Las calles de París eran mías; mi territorio, en octubre de 1936. Epoca de otoño, los calurosos días de verano habían pasado y la suave brisa fría auguraba un invierno riguroso. La vida transcurria en las calles. No había problemas, solo correr, jugar, y cantar. Era feliz.
Una vez caminando, llevando botellas de miel -comanda de mamá- , y mientras se me caía el pantalón apenas ajustado por un cinturón viejo de papá, vi al fotógrafo. Joven, estrafalario, de ojos claros y pelo rubio, no muy alto, chaqueta color caqui y muy flaco. No supe su nombre, pasaran muchos años antes de saberlo. Las fotografías con cámaras móviles no eran comunes en esa época, menos que te sacaran una foto en la calle. Otros niños miraban, envidiaban sanamente, hubieran querido estar en mi lugar. Y en un instante, tomó la foto.
Pasó el tiempo, también la guerra. Cuanta hiel amarga consumida en esos tiempos, muerte, destrucción y horror.

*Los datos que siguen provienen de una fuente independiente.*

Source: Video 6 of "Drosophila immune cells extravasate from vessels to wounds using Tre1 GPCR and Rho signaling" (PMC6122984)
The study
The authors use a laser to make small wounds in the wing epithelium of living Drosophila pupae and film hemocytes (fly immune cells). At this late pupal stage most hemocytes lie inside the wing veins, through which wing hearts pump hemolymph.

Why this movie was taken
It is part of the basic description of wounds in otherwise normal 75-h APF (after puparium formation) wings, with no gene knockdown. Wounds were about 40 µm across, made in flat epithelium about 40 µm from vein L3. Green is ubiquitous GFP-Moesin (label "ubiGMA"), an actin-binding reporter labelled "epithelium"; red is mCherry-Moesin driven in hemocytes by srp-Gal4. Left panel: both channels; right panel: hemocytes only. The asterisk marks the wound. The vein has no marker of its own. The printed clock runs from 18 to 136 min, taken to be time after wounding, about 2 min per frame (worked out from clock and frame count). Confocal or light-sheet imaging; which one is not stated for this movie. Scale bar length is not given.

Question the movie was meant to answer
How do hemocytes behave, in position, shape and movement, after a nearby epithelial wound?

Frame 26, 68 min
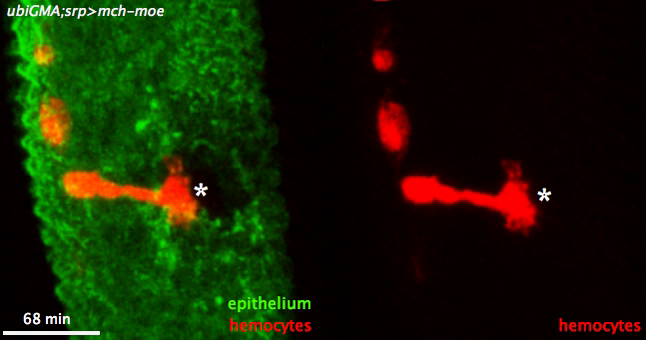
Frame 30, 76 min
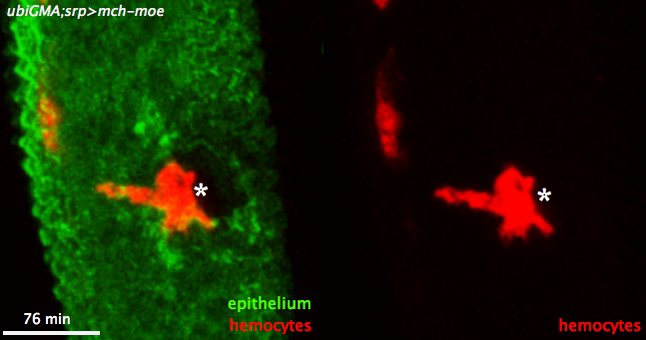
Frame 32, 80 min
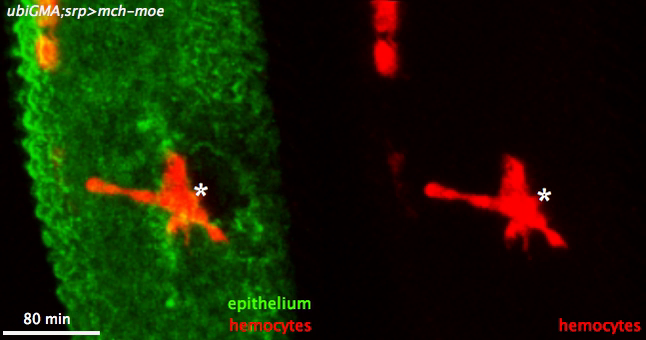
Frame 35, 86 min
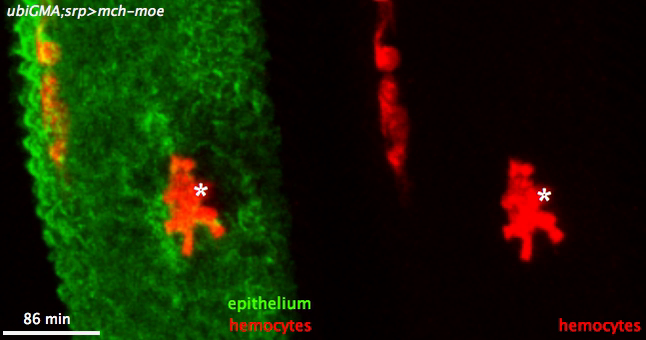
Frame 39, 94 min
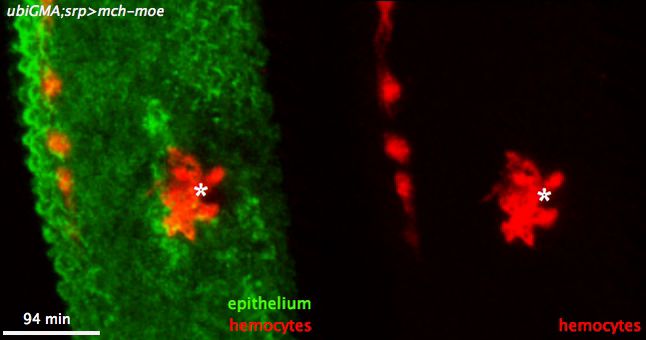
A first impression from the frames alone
A cell-sized rear knob backs toward the vein and vanishes as a compact hemocyte appears in the vein near the exit: possible return of a follower cell. Seen: from 78 to 82 min the stalk does not shorten. Its end rounds into a bright knob that edges toward the vein while the connecting neck thins to a thread. At 84 min the knob is gone and only a short spike remains on the wound cell. In the same frame a bright oval hemocyte lies in the vein a short way above the exit, where only dim cells or faint material were seen at 82 min. Inference: a second hemocyte that entered behind the first at 66-68 min may have detached and re-entered the vein, a reverse exit. Tail recoil or fragment loss are the alternatives. Recoil does not readily explain the earlier movement toward the vein, and the vein cell could simply have come down the column.

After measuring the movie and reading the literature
Bulb on an immune cell's tail suddenly disappears
In one fly wing wound, the tail end of the immune cell mass balled up, crept back about 10 µm to the vein's edge and was gone two minutes later; the film cannot show whether it was pulled in, pinched off, or was a second cell going home.

What cannot be tested comes first: with no nuclear label and one projected image every 2 min, this movie cannot show how many cells are in the mass, or where the vanished part went. A signal-balance test leaned mildly against my preferred reading.

After a hemocyte reaches the wound, its last step in leaving the vein is to pull in its tail. The first reader saw the tail end act oddly, and in this single event the pixels agree. I first reported no sideways drift; that was an error. The specimen drifts up to 6 px, and correcting it makes the movement larger: between 76 and 82 min the rear tip goes back 20 px, about 10 µm, to the vein's edge. Material gathers there while the neck empties and thins to 2 px. The knob, about 11 x 9 µm, holds 73k units, like a vein cell (median 61k). By 84 min it is gone, leaving a spike that disappears by 86 min.

The reader suggested a second cell going home. Its visible support, a vein cell appearing in the same frame, is weak: such arrivals followed 4 of 21 other empty windows after drift correction, 6 of 22 before. The cell is also larger than the knob, and would have had to move about 12 µm/min against mean vein speeds of roughly 3-4 (Fig. S3). The followed return in Video 7 took about 10 min. Yet this reading is not refuted: the knob reaches the vein edge, and outside signal falls 83k, about the knob's amount. The next largest unrelated fall is 71k, and clipping is heavy.

The argument that backward movement needs another cell is weakened by 1 hemocyte in Video 9 (tre1 RNAi) whose detached rear grows back to the vein (drift-checked in 40). Whether normal cells do so is not shown.

The paper presents this wound just before the thread stage as 'Tail retraction' (Fig. 2 Biii), and reports for another wound that 34.2% of emigrated hemocytes return, often by the same exit. Both readings are thus behaviours the source describes; only this tail end's bulbing, return and loss is not.

I lean to tail retraction with re-extension (45%), over second-cell return (30%), a shed fragment (20%) and a focus artefact (5%). The cause is untested and I claim nothing beyond this one event. A nuclear marker with 5-10 s stacks would decide.

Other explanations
1. A second hemocyte let go and re-entered the vein: about 30%. For: vein-cell-sized signal; the neck empties as the rear grows; the rim reaches the projected vein edge; the outside loss matches the knob; source reports return in 34.2% of emigrated hemocytes, n>25. Outside signal rose from 428k to 630k at f25-26, fitting a second cell or one cell leaving a dimmer vein. Against: reaching the f34 vein cell needs about 25 µm plus the wall crossing in 2 min, about 12 µm/min, against roughly 3-4 µm/min mean hemocyte speed in veins (read off Fig. S3 B, D), though bead flow averages 15 µm/min. The return in Video 7 took about 10 min, the cell stretched across the wall. A new vein cell has a 19% chance background (4 of 21; 27%, 6 of 22, uncorrected), and this one is larger than the knob (573 v 427 px).
2. Tail end pinched off as a fragment and swept away or lost: about 20%. For: 2-px neck, signal loss; a small ball persists apart at the vein in Video 9 f44-46, origin unproven. Against: a fragment left in place is excluded at f34; the knob is large.
3. Focus or display artefact: about 5%. Drift is now measured and does not create the movement; a z shift is untestable.

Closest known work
Nearest: PMC6122984 (source, opened): same wound shown as tail retraction, and hemocyte return reported in other cells. Left as new: only the description of this one tail end re-extending, bulbing and vanishing.
PMC13694715 (opened in passages): Tre1/GPR84 loss leaves uropods attached to vessels; fragments increase around knockout mouse neutrophils. Differs: passages read describe no such knob in a normal hemocyte.
PMC10431918 (opened in passages): neutrophil tails stretch and detach late. Differs: mouse.
PMC4504024, PMC7190919 (abstracts, a check, not opened): neutrophil reverse migration into vessels in mice.
PMC9950420 (abstract, a check, not opened): swellings on retraction fibres; a physical parallel only.

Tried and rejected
- First drift check: wrong, replaced by checks.
- Vein gain against outside loss at f33-34 (about 53k against 60k): vein totals swing by 100k or more, not evidence.
- Tracing the f34 vein cell to one above: ambiguous at 2 min.
- Nuclear hole in the knob: none, but its core is clipped, so this says nothing.
- Counting cells from red signal: vein material looks dimmer than outside.
- Videos 5 and 8 sampled, no comparable event (5 has no wound).

Un largo y único invierno hasta que por fin llegaron las miserias de la recuperación. Luego, la batalla perdida de poder olvidar y tratar de ser feliz.
Hoy, París es otra, distinta, no más mi territorio. Los turistas, sus nuevos dueños, disfrutan de monumentos, viejas glorias y ensueños. Hoy, Henry Cartier Bresson, el primer fotógrafo que muestra el valor del instante.